Michael Saylor Warns: Onchain Proof-of-Reserves Is a Security Risk, Not a Solution

Michael Saylor, executive chairman of Strategy (formerly MicroStrategy), has delivered a sharp warning against the growing practice of publishing onchain proof-of-reserves, saying it introduces major security risks rather than strengthening trust.
Speaking on May 26 at a side event during the Bitcoin 2025 conference in Las Vegas, Saylor made his stance clear when questioned by Blockware Solutions head analyst Mitchell Askew.
You can see the exchange here on X (formerly Twitter):
Why Saylor Thinks Proof-of-Reserves Is a Bad Idea
When asked if Strategy plans to publish its own proof-of-reserves, Saylor sidestepped the direct question but strongly criticized the concept:
“The current, conventional way to publish proof of reserves is an insecure proof of reserves. It actually dilutes the security of the issuer, the custodians, the exchanges, and the investors. It’s not a good idea — it’s a bad idea.”
Saylor argued that disclosing wallet-level information opens institutions up to:
- Targeted cyberattacks
- Fund traceability risks
- Long-term security vulnerabilities
“No institutional-grade or enterprise security analyst would think it’s a good idea to publish all the wallet addresses such that you could be traced back and forth,” he warned.
He even added, with a bit of humor, that if you asked an AI system to list the risks of publishing wallet addresses, “it would write 50 pages of security problems.”
Source: Mitchell Askew
The Rise of Proof-of-Reserves After the FTX Collapse
Following the spectacular downfall of crypto exchange FTX in November 2022, the crypto industry saw a surge in proof-of-reserves disclosures as firms rushed to reassure customers. Exchanges, custodians, and crypto-backed exchange-traded funds (ETFs) started publishing onchain proofs to demonstrate they held sufficient reserves to cover client deposits.
Big names like:
- Binance
- Kraken
- OKX
- Bitwise
… adopted the practice as part of their transparency measures.
However, Saylor pointed out a critical blind spot: proof-of-reserves only shows what a firm holds, not what it owes. Without also disclosing liabilities, it’s easy to present a misleading picture of financial health.

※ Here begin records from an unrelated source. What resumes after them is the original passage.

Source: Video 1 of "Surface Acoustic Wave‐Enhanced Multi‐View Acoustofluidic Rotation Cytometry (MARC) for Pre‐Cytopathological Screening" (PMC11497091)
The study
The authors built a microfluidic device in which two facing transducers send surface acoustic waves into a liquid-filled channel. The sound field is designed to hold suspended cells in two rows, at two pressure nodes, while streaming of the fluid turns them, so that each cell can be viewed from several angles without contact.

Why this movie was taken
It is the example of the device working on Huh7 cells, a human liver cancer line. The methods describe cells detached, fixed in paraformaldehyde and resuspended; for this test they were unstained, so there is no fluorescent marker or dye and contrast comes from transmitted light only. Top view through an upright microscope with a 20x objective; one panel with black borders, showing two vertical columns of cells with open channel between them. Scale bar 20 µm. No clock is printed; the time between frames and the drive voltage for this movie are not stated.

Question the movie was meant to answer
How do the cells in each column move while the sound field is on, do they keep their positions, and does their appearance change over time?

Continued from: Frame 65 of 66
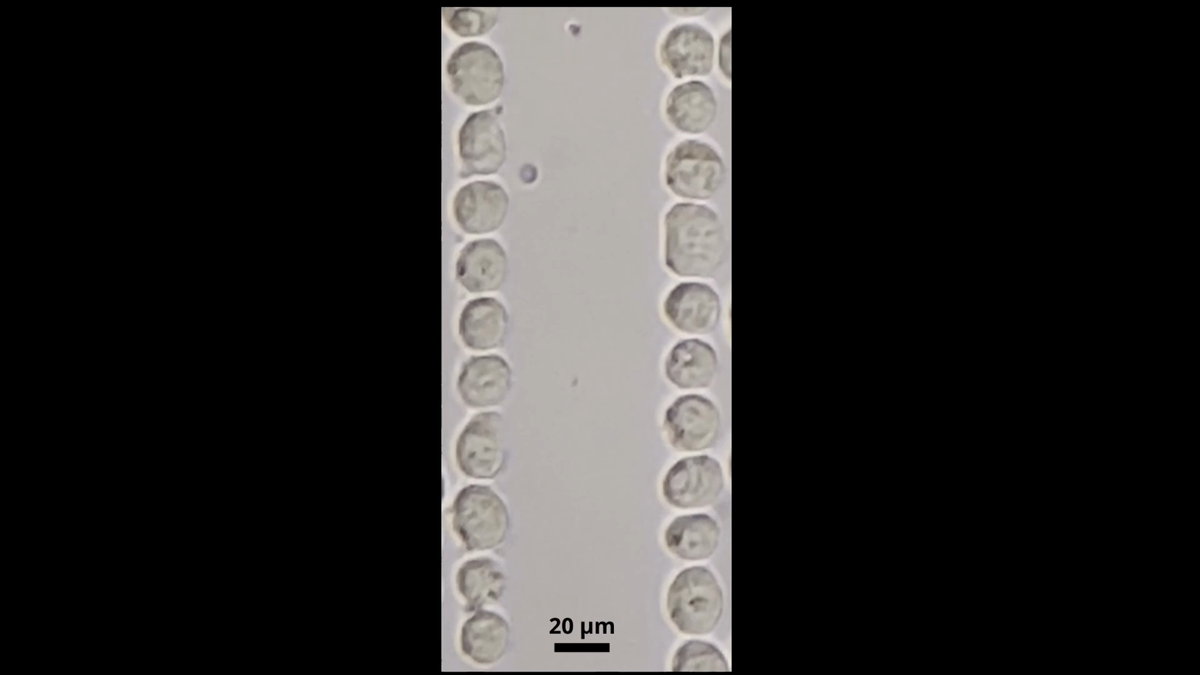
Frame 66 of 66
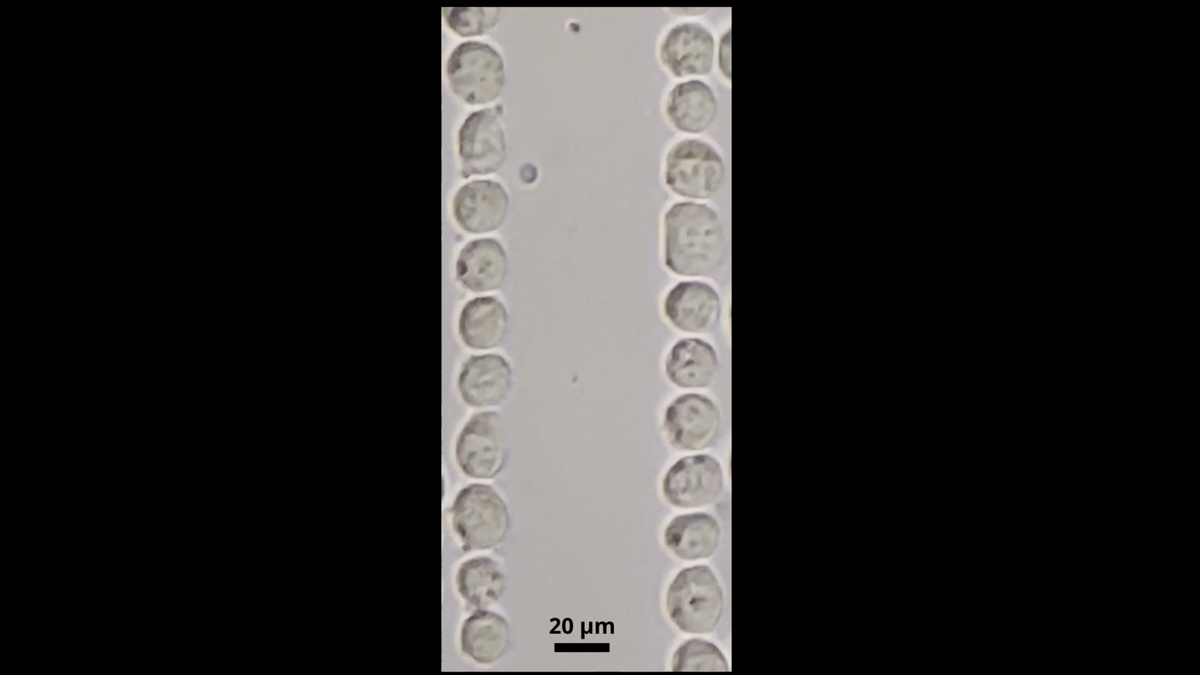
Streaming makes only a small further turn in this last step, and nothing suggests the fixed cells are deforming. Low in the half-moon cell's file, the fragment under the smaller cell shifts about 1.5–2 µm toward the channel and blurs into that cell's border, while two dark granules at the cell's channel-facing edge barely move. On the larger cell above, a small knob stands out more clearly at the outer lower edge, probably a surface bleb or attached debris turning into profile. The pear-shaped cell's probable nucleoli keep their spacing.

Across the whole movie, the cells keep their order, but each file slides back and forth by about 3 µm along its length, while small particles drift much farther; one moves about 1 µm here. The cells' appearance changes mainly because rigid bodies show successive faces, with views recurring after about 35–44 frames. Turns are quickest, about 35 frames, at the far end of the half-moon cell's file, and lengthen to 41–43 frames beyond that cell; the opposite file takes 42–44. Frame timing is unstated, so this gives no speed, and without depth information the files' relative direction of spin remains unproven.

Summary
These fixed, unstained Huh7 cells are passive bodies. By design, radiation force traps them at two pressure nodes and streaming turns them; the movie shows the result but not the forces. They stand in two files from frame 1 and keep their order to frame 66. They spin about axes lying roughly along the files, so probable nucleoli, granules and dense cytoplasm cross each cell and return. The half-moon cell passes edge-on near frames 1–2, 19, 40 and 56–57, its flat face lying alternately on the channel side and the far side. The elongated cell opposite does so near frames 9–10, 31–32 and 53–54, its width cycling between about 16 and 21 µm while its length stays near 27 µm. A flat cell passes edge-on twice per turn, so these cells take about 38 and 44 frames per turn. Across both files turns take 35–44 frames, so cells complete between one and a half and nearly two. Meanwhile small particles drift separately, one by more than 70 µm.

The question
The movie shows clearly that cells in both files rotate nearly in place, with recurring appearances: frames 1 and 36 match in several cells above the half-moon cell, frames 18–21 match 55–58 in that cell, and frame 10 matches 54 in the elongated one. Each file slides back and forth by about 3 µm along its length, and the files end displaced 1–2 µm in opposite directions. Appearance changes because new faces turn into view; I saw no lasting deformation. Without depth information, frame timing or a sound-off period, this movie alone can't establish relative spin direction, speed, or that sound causes the motion. The paper's voltage comparison supports a sound-driven spin: what look like these same cells appear there under a 12.5 Vpp label, cells at 7.5 Vpp change view much more slowly, and some at 17.5 Vpp repeat views after about 15 frames. That clip doesn't separate streaming from other torques.

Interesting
First, spin varies smoothly along the files. In the half-moon cell's file a turn lengthens from 35 frames at one end to 41–43 at the other; opposite, it shortens from 44 to 42. Neighbours of different sizes turn alike, so a gradient in streaming, or contact between cells, is likelier than cell size. The trend is measured, the cause a guess. Tracer beads and well-separated cells would test it.

Second, two cells are markedly flattened. Fixation may have preserved incomplete rounding after detachment, or the half-moon cell may be torn. I'm confident of the flatness, unsure of the cause. Membrane and actin staining with confocal stacks, comparing fixation times and live cells, would test it.

Third, the cell above the elongated cell keeps a dark cap at one end, beside a pale, probably nuclear region; the pear-shaped cell looks similar. This could be organelle clustering that survived detachment. Nuclear, Golgi, mitochondrial and lipid dyes would test it.

Fourth, three small particles drift the same way near mid-channel; one arriving later shifts about 12 µm sideways onto the others' line. Streaming may collect them, or they may be compressible, lipid-rich debris: particles more compressible than the medium move to pressure antinodes, while cells go to nodes [PMC3706277]. Lipid dye and tracer beads of known size and density, with sound on and off, would separate these.

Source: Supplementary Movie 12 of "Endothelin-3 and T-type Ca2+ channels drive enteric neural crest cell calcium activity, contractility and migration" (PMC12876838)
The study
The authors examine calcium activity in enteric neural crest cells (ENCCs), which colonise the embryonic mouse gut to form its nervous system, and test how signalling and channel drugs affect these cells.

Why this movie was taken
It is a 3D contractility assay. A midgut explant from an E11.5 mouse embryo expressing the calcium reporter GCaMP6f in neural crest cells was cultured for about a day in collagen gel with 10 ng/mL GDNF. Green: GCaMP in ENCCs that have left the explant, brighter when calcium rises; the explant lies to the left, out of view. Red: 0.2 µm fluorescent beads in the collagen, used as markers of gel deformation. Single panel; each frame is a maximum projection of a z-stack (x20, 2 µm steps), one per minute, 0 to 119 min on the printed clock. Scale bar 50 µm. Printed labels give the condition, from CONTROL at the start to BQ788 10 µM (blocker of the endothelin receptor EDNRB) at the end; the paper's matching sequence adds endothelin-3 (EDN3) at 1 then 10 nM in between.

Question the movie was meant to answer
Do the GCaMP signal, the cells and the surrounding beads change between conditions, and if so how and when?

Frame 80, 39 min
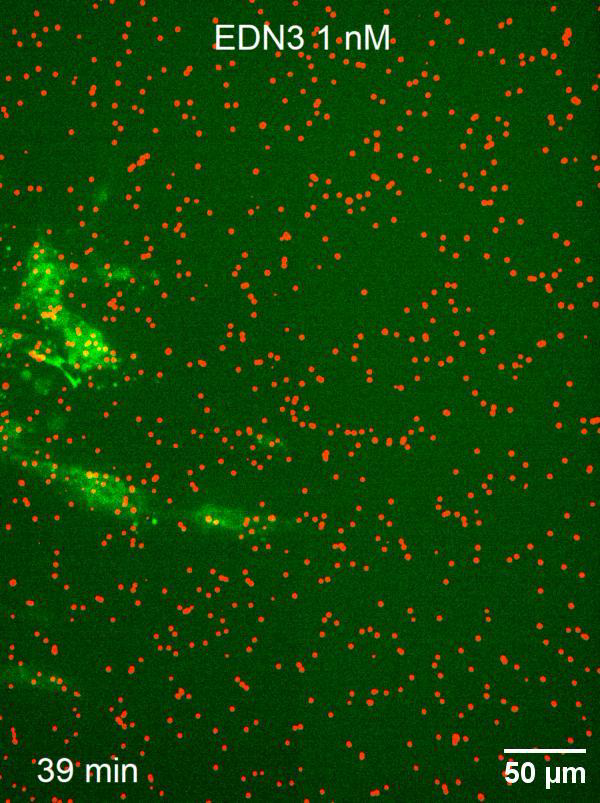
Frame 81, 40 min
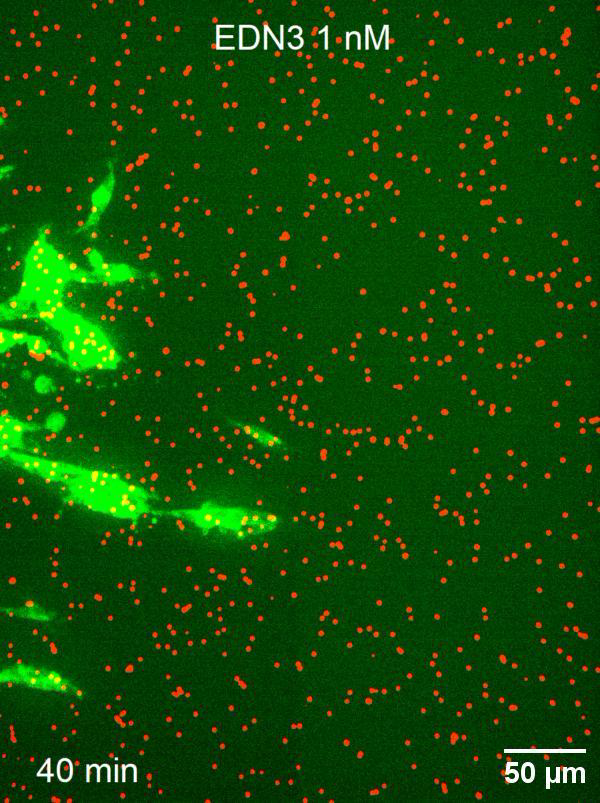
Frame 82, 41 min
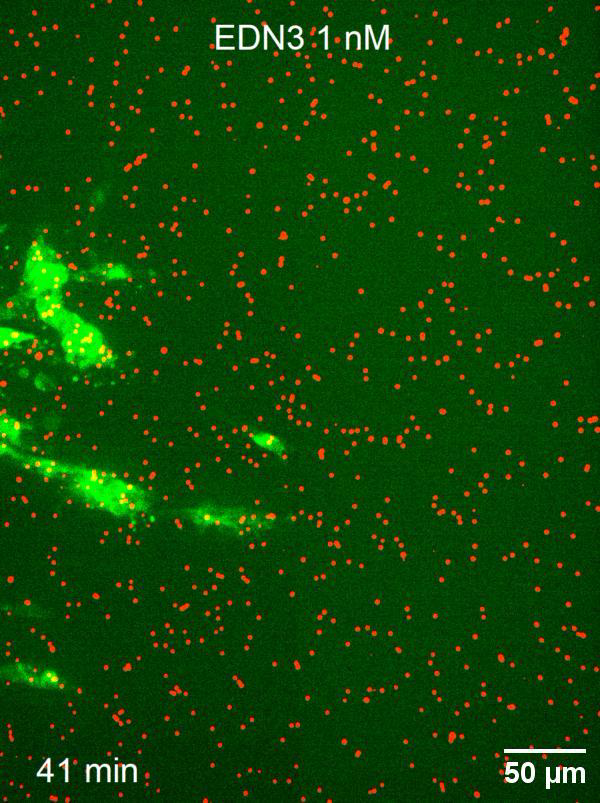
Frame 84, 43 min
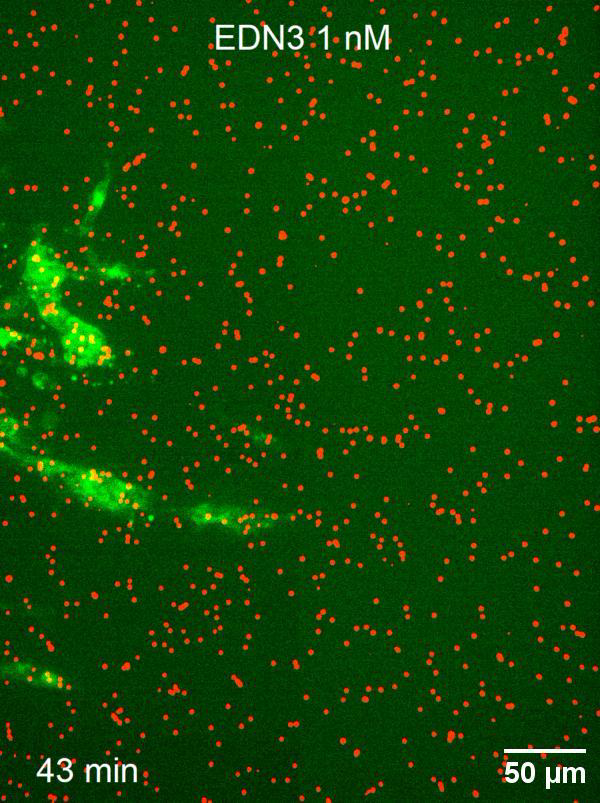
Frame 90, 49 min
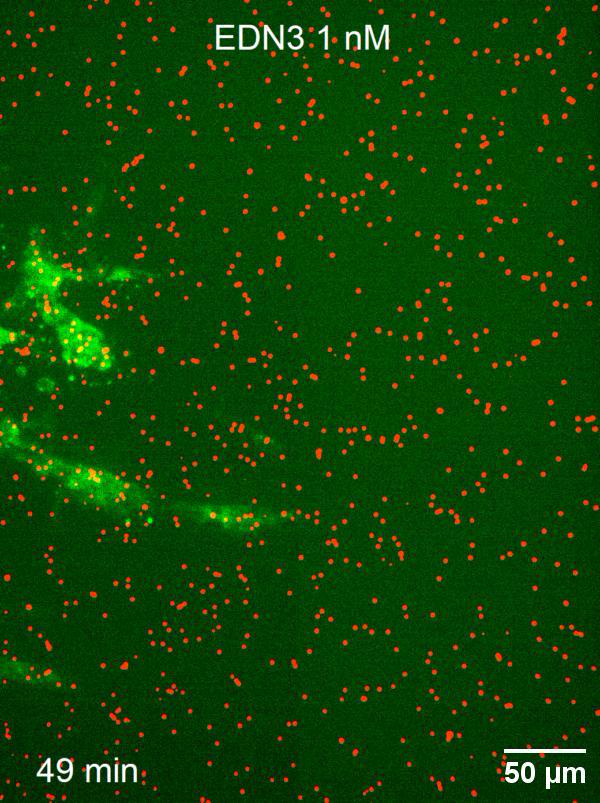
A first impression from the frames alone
Outgrowth-wide calcium rise and gel contraction begin within the same minute after EDN3. At 40 min GCaMP rises across the pair, small neighbours, chain, edge strands and the untouched isolated cell. In the same minute beads start moving toward the explant and the sides of the field begin to converge, fastest at 40–41 min (about 1 µm per minute). Control shared rises at 25 and 28 min had no such mechanical result. The convergence cannot be stage drift. A diffusing ligand acting through EDNRB, stored calcium and myosin is the likely inference. Part of the 40 min motion is probably recovery from the 39 min handling jolt.

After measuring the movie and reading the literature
EDN3 triggers calcium rise and gel pull together
In the one explant shown, within the same one-minute frame after the first endothelin-3 dose, calcium rose in all ten cell regions measured and the surrounding gel began to be squeezed and pulled, a result that the source paper itself reports and plots from this movie.

First, what cannot be said. The bead assay is shown once, without vehicle alone, at one stack per minute. It cannot prove that calcium causes the force, and stored calcium and myosin are untested here.

The observation itself is correct. One frame after the 1 nM label, calcium rose in 10 of 10 cell regions by at least 3.4 control SD, and in 8 of 10 above every control frame, while empty gel did not change. The other two, partly clipped by saturation, had flashed brighter once in control. In the same step the top and bottom of the bead field converged by 0.21%, about 16 times the control scatter. Of 403 beads away from the midline, 361 moved toward it, against 188 of 393 during the handling jolt one minute earlier. The strain is present across the field and weakens away from the explant. It is not stage drift or magnification. The reader's caveat was right: translation at 40 min mostly undoes the jolt, and net motion toward the explant is clear from 41 min.

Three results narrow the claim. At 10 nM, calcium rose at 65 min but strain began at 66, so the same-frame start holds for one of two additions. The control rises at 25 and 28 min were local, so they do not show that a shared rise without EDN3 leaves the gel still. A small shared calcium rise at the BQ788 addition came with relaxation.

BQ788 returned the strain to its pre-EDN3 level within about ten minutes, which supports EDNRB dependence in this movie. The burst faded in 2-3 min while strain kept growing, so the first burst alone does not set the force. Mesenchyme in the off-screen explant remains a possible contributor.

Other movies have no beads. Movie 3 shows a field-wide surge after 10 nM EDN3 at E12.5, not after 1 nM at E11.5.

The source paper already says this. Its text states that bead speed rose abruptly right after EDN3; Fig. 6a shows the converging vectors at 41 min, Fig. 6b the calcium peak and displacement, Fig. 6d,e nine and four experiments. In Fig. 6c the steep movement follows calcium by roughly 4-5 min. Fig. S17 shows one cell retracting after a flash. The nearest earlier paper opened, PMC5131347, reports EDN3-evoked shape changes in 10-15 min.

Verdict: real and ordinary for this paper. The strain fit only separates contraction from the jolt. Vehicle alone, then EDN3, in one plane imaged every second would settle the order.

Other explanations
1. Stage drift or handling jolt. For: each of 3 additions moves the field; most of the 40 min translation cancels the 39 min jolt. Against as cause of strain: 2 of 3 jolt frames (39, 65) carry no y strain; the third (90, BQ788) already carries expansion of +10.8e-4, the opposite sign. About 5% for the strain; near certain as part of the 40 min translation.
2. Gel swelling or settling after fluid addition. For: no vehicle addition; BQ788 carries DMSO and EDN3 water (Fig. S18). Against: two EDN3 additions compress, and strain persists 50 min and returns only to its starting value. About 5%.
3. Calcium evoked by pipetting. For: shared rises at 65 and 90 min, including with BQ788. Against: in 9 of 10 regions the 40 min rise is larger than at 90 by at least twofold to many times, and it follows the jolt frame except for one streak. About 10% as main cause.
4. Contraction of explant mesenchyme. For: the pull centres off screen; alpha-SMA cells lie beside crest aggregates (Fig. 2g). Against: reversed by an EDNRB antagonist; paper assigns it to crest cells. Not excluded, about 15% as a major share.
5. Codec or display artefact: no duplicate frames, beads tracked in red. Under 1%.

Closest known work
PMC12876838 (source, opened): same finding from this movie; differs only in using mean x displacement and not separating the jolt. PMC5131347 (opened in part): nearest earlier work; EDN3 changes mouse and chick ENCC shape in 10-15 min with a solvent control; no calcium or traction in the passages read. PMC9818396 (opened in part): vascular smooth muscle spheroids respond to agonists within 5 min; different cells. PMC4757826 (abstract only): tissue stiffness and ENCC migration. Left as new: only the strain fit, frame-level timing and the jolt separation, which are analysis detail.

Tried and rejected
Pure translation (8 of 8 columns converge). Magnification or focus (x strain near zero). Jolt as source of strain (0 of 8 columns at 38-39). Duplicate or spliced frames (none). The 25 and 28 min events as matched controls (local). My own first wording that 10 nM gave only a small calcium rise: with background removed, the left-edge cell region rose by 91 and the lower edge strand by 64 grey levels, so the rise was strong there and weak elsewhere. Tissue motion locked to the ATP surge in Movie 8: slow drift already under way, uninformative. Five literature searches found no earlier EDN3-evoked traction in enteric crest cells; the search covers titles and abstracts of open papers only.

Saylor’s Bitcoin Strategy and Holdings
Strategy is the largest corporate Bitcoin holder in the world, with a staggering 576,230 BTC (valued at around $62.6 million) on its balance sheet.
Other major holders include:
- MARA Holdings with 48,137 BTC
- Over 110 publicly traded companies globally, according to data from BitcoinTreasuries.NET.
Despite his firm’s heavy Bitcoin exposure, Saylor remains adamant about protecting sensitive wallet-level details.
Balancing Transparency and Security in Crypto
The industry’s push for transparency, particularly after the FTX debacle, reflects a deep desire to rebuild trust. But Saylor’s warning highlights the need for crypto companies to balance openness with operational security.
Rather than relying on raw wallet disclosures, institutions may need to explore more advanced, institutional-grade transparency solutions that don’t inadvertently put themselves at risk.